Satresnarkoba Polrestabes Medan membongkar praktik jual beli narkotika jenis sabu yang dilakukan di sebuah rumah kos di Jalan Flamboyan Raya, Gang Sejati, Kelurahan Tanjung Selamat, Kecamatan Medan Tuntungan. Dalam pengungkapan tersebut, polisi meringkus tiga pelaku, salah satunya seorang wanita muda yang diduga menjadi bandar narkoba.
Pengungkapan kasus ini berawal dari keresahan masyarakat terkait dugaan maraknya transaksi narkotika di kawasan tersebut. Informasi mengenai aktivitas jual beli sabu di sebuah rumah kos kemudian ditindaklanjuti Tim 8 Subnit IV Unit II Satresnarkoba Polrestabes Medan pada Kamis (23/7) sore.

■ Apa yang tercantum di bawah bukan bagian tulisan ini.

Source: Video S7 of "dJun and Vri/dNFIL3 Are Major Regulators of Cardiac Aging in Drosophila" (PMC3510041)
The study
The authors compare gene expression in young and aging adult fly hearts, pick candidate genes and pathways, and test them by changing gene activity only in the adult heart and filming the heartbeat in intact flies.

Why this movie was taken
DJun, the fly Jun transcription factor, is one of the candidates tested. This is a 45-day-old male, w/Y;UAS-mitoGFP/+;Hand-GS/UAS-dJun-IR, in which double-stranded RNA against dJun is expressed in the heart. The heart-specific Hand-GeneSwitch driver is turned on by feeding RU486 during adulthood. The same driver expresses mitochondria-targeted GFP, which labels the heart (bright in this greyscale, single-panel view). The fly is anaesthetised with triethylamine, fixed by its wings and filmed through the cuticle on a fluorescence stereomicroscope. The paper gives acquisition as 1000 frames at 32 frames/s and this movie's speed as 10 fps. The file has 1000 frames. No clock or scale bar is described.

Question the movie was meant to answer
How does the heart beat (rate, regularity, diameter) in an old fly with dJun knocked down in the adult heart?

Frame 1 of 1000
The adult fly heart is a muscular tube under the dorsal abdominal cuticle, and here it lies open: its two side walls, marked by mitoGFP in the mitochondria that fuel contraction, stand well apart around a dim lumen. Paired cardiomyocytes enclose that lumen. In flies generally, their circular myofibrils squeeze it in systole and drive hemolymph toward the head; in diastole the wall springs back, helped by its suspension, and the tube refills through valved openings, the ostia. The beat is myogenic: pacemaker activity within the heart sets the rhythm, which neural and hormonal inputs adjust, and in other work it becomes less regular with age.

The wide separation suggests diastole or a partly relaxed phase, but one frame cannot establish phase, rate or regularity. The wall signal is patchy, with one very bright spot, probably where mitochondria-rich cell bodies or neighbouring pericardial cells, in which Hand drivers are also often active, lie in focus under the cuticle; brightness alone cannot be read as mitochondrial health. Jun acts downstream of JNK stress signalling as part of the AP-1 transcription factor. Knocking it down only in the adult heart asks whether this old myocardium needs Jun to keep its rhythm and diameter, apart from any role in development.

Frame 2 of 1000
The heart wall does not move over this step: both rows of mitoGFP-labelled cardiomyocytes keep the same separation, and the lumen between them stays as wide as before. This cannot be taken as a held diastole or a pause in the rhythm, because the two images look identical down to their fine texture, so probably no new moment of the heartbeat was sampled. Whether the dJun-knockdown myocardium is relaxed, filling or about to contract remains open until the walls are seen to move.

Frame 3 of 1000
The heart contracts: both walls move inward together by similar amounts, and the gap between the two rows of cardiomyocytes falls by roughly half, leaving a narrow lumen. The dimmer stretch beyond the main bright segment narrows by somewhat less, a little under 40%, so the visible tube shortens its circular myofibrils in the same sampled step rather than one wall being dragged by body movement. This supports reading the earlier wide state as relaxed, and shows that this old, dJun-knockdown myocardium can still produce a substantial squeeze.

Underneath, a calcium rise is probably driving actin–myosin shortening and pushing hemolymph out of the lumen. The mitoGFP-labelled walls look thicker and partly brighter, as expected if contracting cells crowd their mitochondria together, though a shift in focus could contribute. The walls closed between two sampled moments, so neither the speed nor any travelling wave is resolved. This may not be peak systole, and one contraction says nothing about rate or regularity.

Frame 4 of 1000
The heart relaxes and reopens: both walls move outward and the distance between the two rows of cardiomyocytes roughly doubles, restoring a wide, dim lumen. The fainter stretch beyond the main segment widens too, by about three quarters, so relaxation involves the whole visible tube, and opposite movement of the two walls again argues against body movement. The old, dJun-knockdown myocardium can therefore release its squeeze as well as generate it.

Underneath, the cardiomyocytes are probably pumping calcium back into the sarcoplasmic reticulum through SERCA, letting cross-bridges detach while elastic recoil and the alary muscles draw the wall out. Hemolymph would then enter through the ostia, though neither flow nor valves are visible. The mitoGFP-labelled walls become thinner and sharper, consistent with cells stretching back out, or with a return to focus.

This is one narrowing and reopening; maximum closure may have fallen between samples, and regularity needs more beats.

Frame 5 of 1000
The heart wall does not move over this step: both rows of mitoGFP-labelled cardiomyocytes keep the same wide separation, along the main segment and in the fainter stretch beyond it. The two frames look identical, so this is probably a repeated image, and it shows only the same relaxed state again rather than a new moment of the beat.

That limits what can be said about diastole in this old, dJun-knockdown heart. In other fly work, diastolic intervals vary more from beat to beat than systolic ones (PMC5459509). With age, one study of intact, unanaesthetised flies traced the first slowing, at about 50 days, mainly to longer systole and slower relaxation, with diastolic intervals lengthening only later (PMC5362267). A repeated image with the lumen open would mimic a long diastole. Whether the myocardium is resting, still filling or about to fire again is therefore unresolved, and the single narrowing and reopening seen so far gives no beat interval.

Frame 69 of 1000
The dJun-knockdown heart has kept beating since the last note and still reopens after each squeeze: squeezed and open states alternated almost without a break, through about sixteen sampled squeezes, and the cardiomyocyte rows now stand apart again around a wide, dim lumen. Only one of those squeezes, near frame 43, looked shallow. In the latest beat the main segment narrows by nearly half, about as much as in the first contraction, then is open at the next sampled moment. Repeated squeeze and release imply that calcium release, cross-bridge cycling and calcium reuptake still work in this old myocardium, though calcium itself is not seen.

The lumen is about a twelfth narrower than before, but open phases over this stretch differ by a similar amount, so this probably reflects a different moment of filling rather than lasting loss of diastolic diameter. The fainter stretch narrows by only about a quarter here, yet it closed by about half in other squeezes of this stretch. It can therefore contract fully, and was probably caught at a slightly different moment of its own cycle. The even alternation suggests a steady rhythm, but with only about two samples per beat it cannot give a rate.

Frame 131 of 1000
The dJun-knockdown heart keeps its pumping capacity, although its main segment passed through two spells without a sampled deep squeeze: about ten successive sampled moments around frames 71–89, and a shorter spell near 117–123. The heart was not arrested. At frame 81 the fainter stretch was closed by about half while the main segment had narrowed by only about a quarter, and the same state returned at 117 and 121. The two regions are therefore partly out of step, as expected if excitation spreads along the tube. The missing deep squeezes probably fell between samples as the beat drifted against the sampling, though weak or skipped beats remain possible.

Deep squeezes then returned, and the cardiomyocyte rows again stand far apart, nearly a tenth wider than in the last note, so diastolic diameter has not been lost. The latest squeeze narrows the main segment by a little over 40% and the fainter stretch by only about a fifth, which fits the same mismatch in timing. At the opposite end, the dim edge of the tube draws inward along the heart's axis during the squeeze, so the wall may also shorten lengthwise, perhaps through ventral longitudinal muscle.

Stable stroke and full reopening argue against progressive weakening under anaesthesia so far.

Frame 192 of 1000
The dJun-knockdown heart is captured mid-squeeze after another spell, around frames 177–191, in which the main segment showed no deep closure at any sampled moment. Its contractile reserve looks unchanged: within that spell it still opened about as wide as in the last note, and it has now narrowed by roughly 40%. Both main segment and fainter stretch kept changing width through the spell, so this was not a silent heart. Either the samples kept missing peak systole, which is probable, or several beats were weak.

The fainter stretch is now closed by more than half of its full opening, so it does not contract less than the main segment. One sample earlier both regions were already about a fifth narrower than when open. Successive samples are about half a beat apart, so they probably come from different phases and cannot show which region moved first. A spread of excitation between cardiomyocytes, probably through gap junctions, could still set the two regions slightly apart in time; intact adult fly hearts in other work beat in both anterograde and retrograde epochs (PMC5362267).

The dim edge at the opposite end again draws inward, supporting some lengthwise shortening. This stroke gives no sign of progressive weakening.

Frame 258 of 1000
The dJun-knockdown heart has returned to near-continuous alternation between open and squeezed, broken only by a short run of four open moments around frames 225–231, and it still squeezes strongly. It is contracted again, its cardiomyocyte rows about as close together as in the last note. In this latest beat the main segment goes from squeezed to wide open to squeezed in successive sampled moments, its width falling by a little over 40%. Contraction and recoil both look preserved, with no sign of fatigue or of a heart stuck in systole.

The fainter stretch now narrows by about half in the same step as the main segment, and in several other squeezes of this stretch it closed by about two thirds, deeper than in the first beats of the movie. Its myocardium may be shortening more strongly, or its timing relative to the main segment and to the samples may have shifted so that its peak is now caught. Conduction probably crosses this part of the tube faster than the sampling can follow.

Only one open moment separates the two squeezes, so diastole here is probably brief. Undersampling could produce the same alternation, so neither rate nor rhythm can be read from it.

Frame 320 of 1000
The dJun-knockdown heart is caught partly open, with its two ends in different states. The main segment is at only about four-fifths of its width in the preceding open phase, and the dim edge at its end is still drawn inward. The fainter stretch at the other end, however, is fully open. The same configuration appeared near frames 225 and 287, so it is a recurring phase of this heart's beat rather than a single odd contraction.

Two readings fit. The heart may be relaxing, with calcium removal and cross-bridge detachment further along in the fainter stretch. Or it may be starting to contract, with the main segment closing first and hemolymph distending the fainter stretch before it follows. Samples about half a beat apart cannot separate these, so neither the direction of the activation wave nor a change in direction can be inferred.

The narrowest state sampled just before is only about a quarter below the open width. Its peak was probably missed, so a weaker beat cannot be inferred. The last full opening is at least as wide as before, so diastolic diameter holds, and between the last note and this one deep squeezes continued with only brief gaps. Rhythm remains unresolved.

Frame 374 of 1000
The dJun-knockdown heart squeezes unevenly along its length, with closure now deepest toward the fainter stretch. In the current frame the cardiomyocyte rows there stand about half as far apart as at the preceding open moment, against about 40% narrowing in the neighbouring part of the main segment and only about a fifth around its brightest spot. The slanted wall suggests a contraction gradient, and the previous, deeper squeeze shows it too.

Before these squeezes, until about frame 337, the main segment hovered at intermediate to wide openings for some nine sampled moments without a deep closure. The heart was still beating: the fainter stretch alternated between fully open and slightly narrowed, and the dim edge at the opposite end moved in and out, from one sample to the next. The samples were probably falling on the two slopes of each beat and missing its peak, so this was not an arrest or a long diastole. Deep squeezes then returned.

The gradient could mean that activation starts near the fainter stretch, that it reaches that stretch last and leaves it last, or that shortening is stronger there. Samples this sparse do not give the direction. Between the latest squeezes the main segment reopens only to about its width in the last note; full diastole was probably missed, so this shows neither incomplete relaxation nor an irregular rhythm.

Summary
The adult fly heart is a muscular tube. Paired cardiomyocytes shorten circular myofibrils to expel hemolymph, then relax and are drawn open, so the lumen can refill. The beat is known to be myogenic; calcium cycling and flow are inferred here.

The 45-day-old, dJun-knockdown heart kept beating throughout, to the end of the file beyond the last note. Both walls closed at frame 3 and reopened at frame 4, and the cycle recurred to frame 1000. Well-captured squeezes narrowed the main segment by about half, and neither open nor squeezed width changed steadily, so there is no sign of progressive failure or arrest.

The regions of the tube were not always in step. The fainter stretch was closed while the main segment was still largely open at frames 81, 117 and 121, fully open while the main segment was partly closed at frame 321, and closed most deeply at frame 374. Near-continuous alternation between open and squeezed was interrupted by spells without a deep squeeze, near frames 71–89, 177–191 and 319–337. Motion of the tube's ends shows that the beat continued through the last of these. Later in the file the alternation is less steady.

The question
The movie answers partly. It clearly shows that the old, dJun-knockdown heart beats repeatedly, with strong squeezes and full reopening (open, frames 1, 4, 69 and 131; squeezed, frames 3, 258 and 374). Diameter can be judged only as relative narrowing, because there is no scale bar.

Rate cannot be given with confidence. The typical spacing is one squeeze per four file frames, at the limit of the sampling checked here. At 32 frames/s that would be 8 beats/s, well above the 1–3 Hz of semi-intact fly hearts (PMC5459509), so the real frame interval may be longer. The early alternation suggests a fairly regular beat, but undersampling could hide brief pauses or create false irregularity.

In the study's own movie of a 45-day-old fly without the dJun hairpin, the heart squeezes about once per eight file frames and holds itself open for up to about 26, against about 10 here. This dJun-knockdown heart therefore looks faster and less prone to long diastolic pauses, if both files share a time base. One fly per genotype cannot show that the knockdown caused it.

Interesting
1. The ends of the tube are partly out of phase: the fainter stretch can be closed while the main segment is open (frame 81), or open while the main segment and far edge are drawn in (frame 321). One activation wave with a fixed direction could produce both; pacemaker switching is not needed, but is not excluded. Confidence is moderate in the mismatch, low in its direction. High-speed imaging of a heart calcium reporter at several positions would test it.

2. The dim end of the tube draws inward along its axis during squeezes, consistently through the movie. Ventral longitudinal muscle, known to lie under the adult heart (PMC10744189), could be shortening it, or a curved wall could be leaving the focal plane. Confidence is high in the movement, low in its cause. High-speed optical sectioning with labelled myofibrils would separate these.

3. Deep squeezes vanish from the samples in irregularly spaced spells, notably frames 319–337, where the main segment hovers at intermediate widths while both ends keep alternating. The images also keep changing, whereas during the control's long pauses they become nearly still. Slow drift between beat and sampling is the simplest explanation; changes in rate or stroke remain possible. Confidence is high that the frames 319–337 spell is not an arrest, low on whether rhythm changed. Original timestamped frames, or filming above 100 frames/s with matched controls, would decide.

Petugas melakukan penyelidikan hingga akhirnya meringkus seorang wanita penghuni kos berinisial TA (26). Dari hasil pemeriksaan, TA diketahui diduga berperan sebagai bandar narkoba.
“Ada beberapa paket sabu yang kami amankan dari pelaku, kami juga amankan sejumlah plastik klip, dan sejumlah uang yang diduga hasil penjualan narkoba,” ungkap Kasatresnarkoba Polrestabes Medan, AKBP Rafli Yusuf Nugraha, SH, SIK, MIP, Selasa (11/8) siang.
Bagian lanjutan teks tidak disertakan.